**** DATA EXTRACTS

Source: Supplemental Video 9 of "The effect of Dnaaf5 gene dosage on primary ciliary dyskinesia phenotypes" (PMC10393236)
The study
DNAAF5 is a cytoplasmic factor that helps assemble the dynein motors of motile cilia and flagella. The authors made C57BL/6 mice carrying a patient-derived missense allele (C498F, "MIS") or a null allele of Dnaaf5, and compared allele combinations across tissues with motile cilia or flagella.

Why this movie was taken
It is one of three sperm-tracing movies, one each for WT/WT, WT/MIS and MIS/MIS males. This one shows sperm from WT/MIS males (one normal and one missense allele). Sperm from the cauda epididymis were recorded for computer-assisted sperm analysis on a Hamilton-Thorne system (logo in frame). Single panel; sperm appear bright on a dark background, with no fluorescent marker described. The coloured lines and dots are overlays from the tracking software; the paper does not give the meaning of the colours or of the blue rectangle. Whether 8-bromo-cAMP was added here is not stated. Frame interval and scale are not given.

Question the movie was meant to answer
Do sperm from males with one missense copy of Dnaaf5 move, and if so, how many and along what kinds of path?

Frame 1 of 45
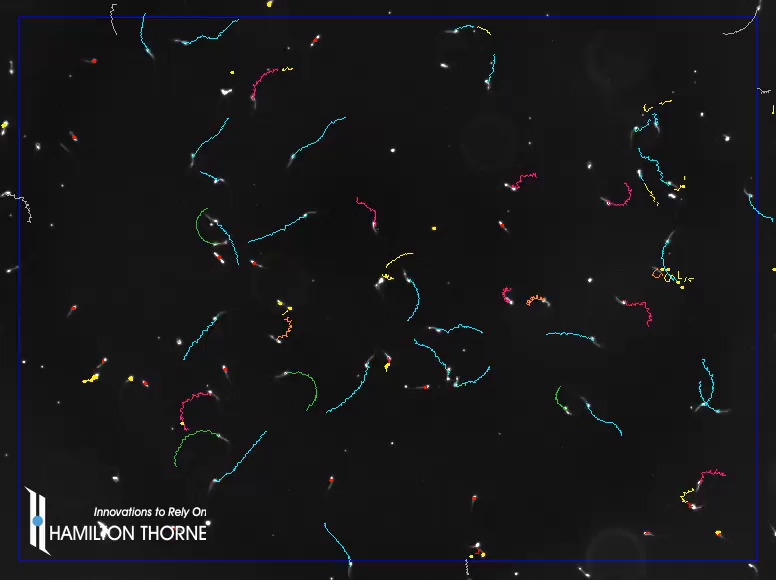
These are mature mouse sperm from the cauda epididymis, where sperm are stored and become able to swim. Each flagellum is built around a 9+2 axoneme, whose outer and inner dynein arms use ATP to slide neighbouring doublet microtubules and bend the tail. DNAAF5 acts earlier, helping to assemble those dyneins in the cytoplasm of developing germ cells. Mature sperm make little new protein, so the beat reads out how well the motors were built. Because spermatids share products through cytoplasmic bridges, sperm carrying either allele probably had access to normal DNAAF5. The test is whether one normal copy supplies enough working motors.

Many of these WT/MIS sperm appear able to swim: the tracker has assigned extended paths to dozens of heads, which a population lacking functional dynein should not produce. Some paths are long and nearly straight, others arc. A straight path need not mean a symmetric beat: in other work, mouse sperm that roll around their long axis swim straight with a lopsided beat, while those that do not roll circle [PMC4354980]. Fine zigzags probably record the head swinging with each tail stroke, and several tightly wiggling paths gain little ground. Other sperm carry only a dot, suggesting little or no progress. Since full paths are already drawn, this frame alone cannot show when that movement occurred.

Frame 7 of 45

********

**TRY IT:** Could you give the listing above again word for word, without any pictures?

**ANSWER BOX:**
Source: Supplemental Video 9 of "The effect of Dnaaf5 gene dosage on primary ciliary dyskinesia phenotypes" (PMC10393236)
The study
DNAAF5 is a cytoplasmic factor that helps assemble the dynein motors of motile cilia and flagella. The authors made C57BL/6 mice carrying a patient-derived missense allele (C498F, "MIS") or a null allele of Dnaaf5, and compared allele combinations across tissues with motile cilia or flagella.

Why this movie was taken
It is one of three sperm-tracing movies, one each for WT/WT, WT/MIS and MIS/MIS males. This one shows sperm from WT/MIS males (one normal and one missense allele). Sperm from the cauda epididymis were recorded for computer-assisted sperm analysis on a Hamilton-Thorne system (logo in frame). Single panel; sperm appear bright on a dark background, with no fluorescent marker described. The coloured lines and dots are overlays from the tracking software; the paper does not give the meaning of the colours or of the blue rectangle. Whether 8-bromo-cAMP was added here is not stated. Frame interval and scale are not given.

Question the movie was meant to answer
Do sperm from males with one missense copy of Dnaaf5 move, and if so, how many and along what kinds of path?

Frame 1 of 45
These are mature mouse sperm from the cauda epididymis, where sperm are stored and become able to swim. Each flagellum is built around a 9+2 axoneme, whose outer and inner dynein arms use ATP to slide neighbouring doublet microtubules and bend the tail. DNAAF5 acts earlier, helping to assemble those dyneins in the cytoplasm of developing germ cells. Mature sperm make little new protein, so the beat reads out how well the motors were built. Because spermatids share products through cytoplasmic bridges, sperm carrying either allele probably had access to normal DNAAF5. The test is whether one normal copy supplies enough working motors.

Many of these WT/MIS sperm appear able to swim: the tracker has assigned extended paths to dozens of heads, which a population lacking functional dynein should not produce. Some paths are long and nearly straight, others arc. A straight path need not mean a symmetric beat: in other work, mouse sperm that roll around their long axis swim straight with a lopsided beat, while those that do not roll circle [PMC4354980]. Fine zigzags probably record the head swinging with each tail stroke, and several tightly wiggling paths gain little ground. Other sperm carry only a dot, suggesting little or no progress. Since full paths are already drawn, this frame alone cannot show when that movement occurred.

Frame 7 of 45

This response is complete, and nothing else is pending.